Entries taken from a collection
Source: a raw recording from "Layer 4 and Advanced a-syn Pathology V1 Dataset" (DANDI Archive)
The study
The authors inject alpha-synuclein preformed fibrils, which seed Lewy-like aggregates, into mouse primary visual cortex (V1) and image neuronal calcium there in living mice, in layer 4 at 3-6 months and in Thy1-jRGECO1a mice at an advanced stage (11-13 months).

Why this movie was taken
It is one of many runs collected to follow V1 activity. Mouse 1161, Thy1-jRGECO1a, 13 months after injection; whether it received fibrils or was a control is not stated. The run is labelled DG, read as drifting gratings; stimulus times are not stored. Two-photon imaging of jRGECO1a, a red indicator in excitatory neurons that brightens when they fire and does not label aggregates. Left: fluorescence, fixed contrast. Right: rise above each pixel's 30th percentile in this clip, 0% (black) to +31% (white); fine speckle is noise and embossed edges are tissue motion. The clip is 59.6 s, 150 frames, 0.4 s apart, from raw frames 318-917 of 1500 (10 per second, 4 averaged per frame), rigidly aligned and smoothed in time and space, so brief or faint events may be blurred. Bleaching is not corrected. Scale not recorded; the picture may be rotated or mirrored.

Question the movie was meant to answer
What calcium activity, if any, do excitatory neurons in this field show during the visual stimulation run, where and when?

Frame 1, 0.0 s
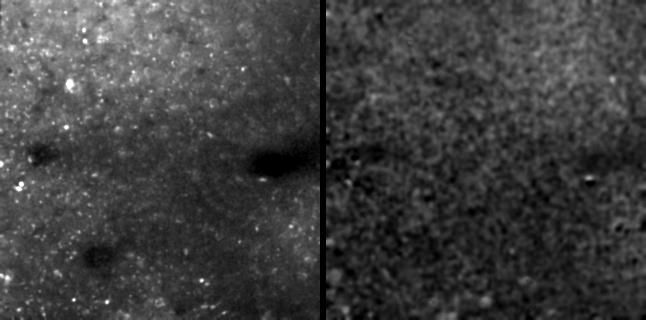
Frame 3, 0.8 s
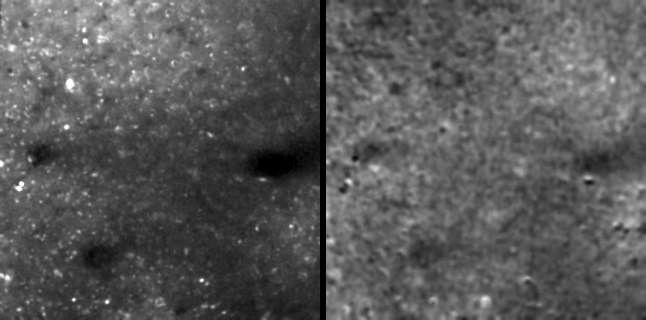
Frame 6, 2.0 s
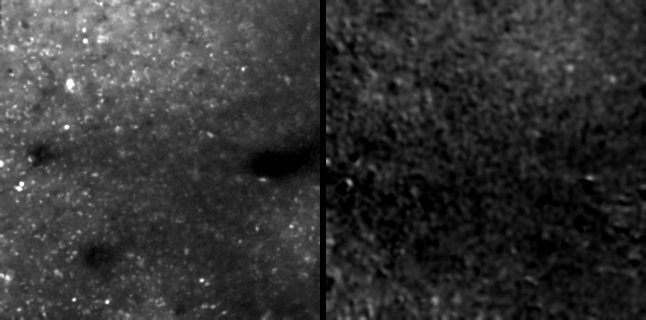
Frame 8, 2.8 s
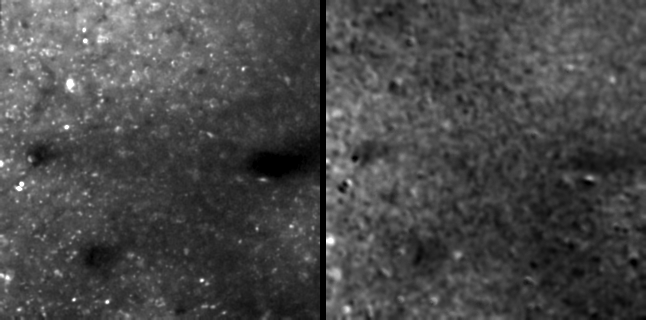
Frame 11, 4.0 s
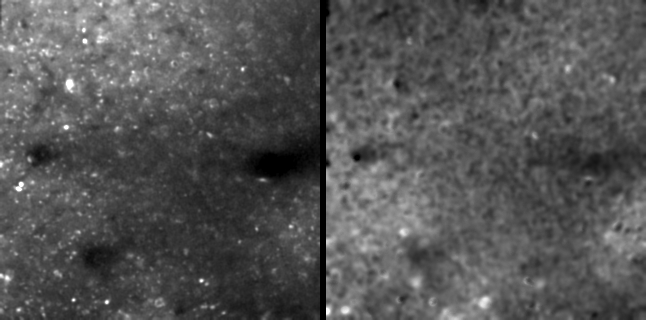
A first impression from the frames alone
On-beat and between-beat calcium rises may be two spatially different response components. The notes call the extra rises irregular. Measured from the preceding 4 s beat, however, they mostly peak mid-cycle: 15.2 s (+2.4), 19.6 (+2.8), 34.4 (+1.6), 39.2 (+2.4), 47.2 (+2.4), 50.8 (+2.0) and 59.2 (+2.4). Most favour the left or lower-left neuropil, while several on-beat rises (8.8, 16.8, 24.8, 44.8 s) favour or start on the right. The long rise from 27.6 to 28.8 s seems to show both parts in order: left and lower tissue first, then upper right at the beat. Inference: each cycle may contain two events, such as grating onset and offset or two screen positions, that drive different local processes or incoming axons. Caveats: a peak separable from both neighbouring beats must fall near mid-cycle anyway, so the spatial contrast is stronger evidence than the phase. The rises at 11.6 s (not left-weighted) and 21.2 and 48.8 s (on-beat, left or lower weighting) are exceptions.

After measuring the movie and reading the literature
Off-beat brain rises look like ongoing activity
In one movie of a mouse's visual cortex, calcium rises between the regular 4-second responses lack those responses' lean to one side of the picture, but background activity not tied to the cycle would produce the same difference, so a second response to the stimulus is not shown.

First, the limits. The decisive tests, against stimulus times and on the full 10 Hz run, could not be made, and the claim rests on 21 scored rises in one movie.

The field has a real rhythm. Mean fluorescence peaks every 4 s (five times neighbouring frequencies), as in 3 of 4 other visual runs and not in this mouse's spontaneous run. That the rhythm is grating-evoked is inferred.

The reader said rises between beats look different in space. Broadly yes: 12 of 13 on-beat rises lean right (mean -0.07), whereas mid-cycle rises do not (mean +0.04; p=0.005). But only 4 of 8 mid-cycle rises lean left, and one on-beat rise (21.2 s) does. 'Less right-weighted' is the accurate wording on this axis. An earlier test of mine gave p=0.0006 because rounding dropped events, including that exception; a check replaces it. Sideways motion does not track the contrast; axial motion is not excluded.

The step to two stimulus components fails here. The folded trace has no significant second bump (9 of 14 cycles, p=0.31), off-beat events are no more frequent than expected (6 versus 5.9), and the cycle-averaged mid-cycle map leans right (-0.13), not left. It is not distinguishable from the on-beat map (p=0.65), and left-specific signal is not locked (p=0.25).

Keeping one locked pulse and sliding everything else in time destroys mid-cycle locking but keeps spatial structure. It reproduces both the number of mid-cycle rises (7.4 versus 8) and the left/right difference (0.128 versus 0.111, p=0.74), under every setting tried (p 0.19-0.85). Locked activity leans right (-0.109); residual rises do not (+0.016±0.022 SEM). Residual rises are seen alone only between beats, so they look like a mid-cycle class. Two patterns are seen; evoked versus ongoing is the inference, and their cause is untested.

This shows a second component is unnecessary, not absent: a locked 3% bump would always be found, a 2% bump a quarter of the time. Mouse 1159 has a nominal mid-cycle bump (12 of 14 cycles, p=0.016; 0.08 after correction for five movies), and mid-cycle maps differ from beat maps in 1159 and 1166. Yet the beat's own decay map also differs slightly in both, so response kinetics contribute.

The nearest opened paper, PMC5519560, already describes reliable grating responses and coherent stimulus-independent fluctuations in V1 neuropil. What remains new is a left/right difference between them in one field. No source paper was found. Treatment is unknown, so nothing here bears on synuclein.

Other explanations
1) Weak second locked component with its own map (offset, second position): about 12%. For: 0.5 Hz power; 1159 bump and map difference; 1166 map difference. Against: here no folded bump (9 of 14 cycles, p=0.31), no mid/on map difference (p=0.63-0.65), split-half mid/on correlation 0.67 versus 0.61 expected if identical, and the cycle-averaged mid map leans RIGHT (-0.13).
2) Grating direction or position differing by trial: about 9%; untestable without the schedule.
3) Motion/focus: about 4%. Brightness versus y/x shift r=-0.07/-0.15, left-right signal versus shifts 0.06-0.08 and image match -0.07. Against me: brightness itself correlates with image match (-0.36) and sharpness (-0.44), which may follow from diffuse brightening or from axial motion; the latter is not excluded.
4) Screen light leak: raw rise is 4.6 units in dark vessel pixels and 8.4 in mid-bright tissue, so not uniform light alone, but a partial uniform offset is not excluded; it would be locked and could shape the on-beat map.

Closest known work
Nearest, opened (passages): PMC5519560, two-photon neuropil in mouse V1 with moving gratings. Same: reliable visual neuropil response plus coherent stimulus-independent fluctuations. Differs: OGB/GCaMP6s, no comparison of wide-field maps of locked and unlocked activity. Left as new: only that the two differ in left/right weight in this one field. PMC9072422 (opened, passages): ON/OFF domains in mouse V1; basis for an onset/offset reading, but sparse noise and cell kernels. PMC8643497 (opened, passages): PFF mice have more spontaneous activity and synchrony in somatosensory L2/3; this mouse's treatment is unknown. PMC7728401 (abstract only): statistical separation of evoked and spontaneous activity, including mouse visual cortex. PMC6181368 (abstract only): the mouse line.

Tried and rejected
Spectrum, fold, lag; SVD (PC1 86%; spatial PC2/PC3 fold p=0.09/0.10); motion, sharpness and light-leak tests; phase-scrambled and time-shifted surrogates, injected-bump control; residual left-minus-right fold; five other movies. A check event classes superseded by a check. A check results that went the other way: 1159 event count exceeded its null (p=0) and LL/UR too, but only 161 of 800 shifts were usable; 1226 left/right p=0.016 with 2 events. A check: 1166 on/mid left-right CI (-0.774 to -0.016) and 1159 (-0.146 to -0.024) exclude zero. All clips are 4-frame averages with 1-2-1 time smoothing and 40% of the run: events within about 1 s merge, and only events separable from both beats can be called mid-cycle. This excerpting and averaging can produce the apparent mid-cycle class; it cannot by itself produce the left/right contrast.

**Assignment**
In the records above, find each line with the string "when" and list it.

**Output for this task**
It is one of many runs collected to follow V1 activity. Mouse 1161, Thy1-jRGECO1a, 13 months after injection; whether it received fibrils or was a control is not stated. The run is labelled DG, read as drifting gratings; stimulus times are not stored. Two-photon imaging of jRGECO1a, a red indicator in excitatory neurons that brightens when they fire and does not label aggregates. Left: fluorescence, fixed contrast. Right: rise above each pixel's 30th percentile in this clip, 0% (black) to +31% (white); fine speckle is noise and embossed edges are tissue motion. The clip is 59.6 s, 150 frames, 0.4 s apart, from raw frames 318-917 of 1500 (10 per second, 4 averaged per frame), rigidly aligned and smoothed in time and space, so brief or faint events may be blurred. Bleaching is not corrected. Scale not recorded; the picture may be rotated or mirrored.
What calcium activity, if any, do excitatory neurons in this field show during the visual stimulation run, where and when?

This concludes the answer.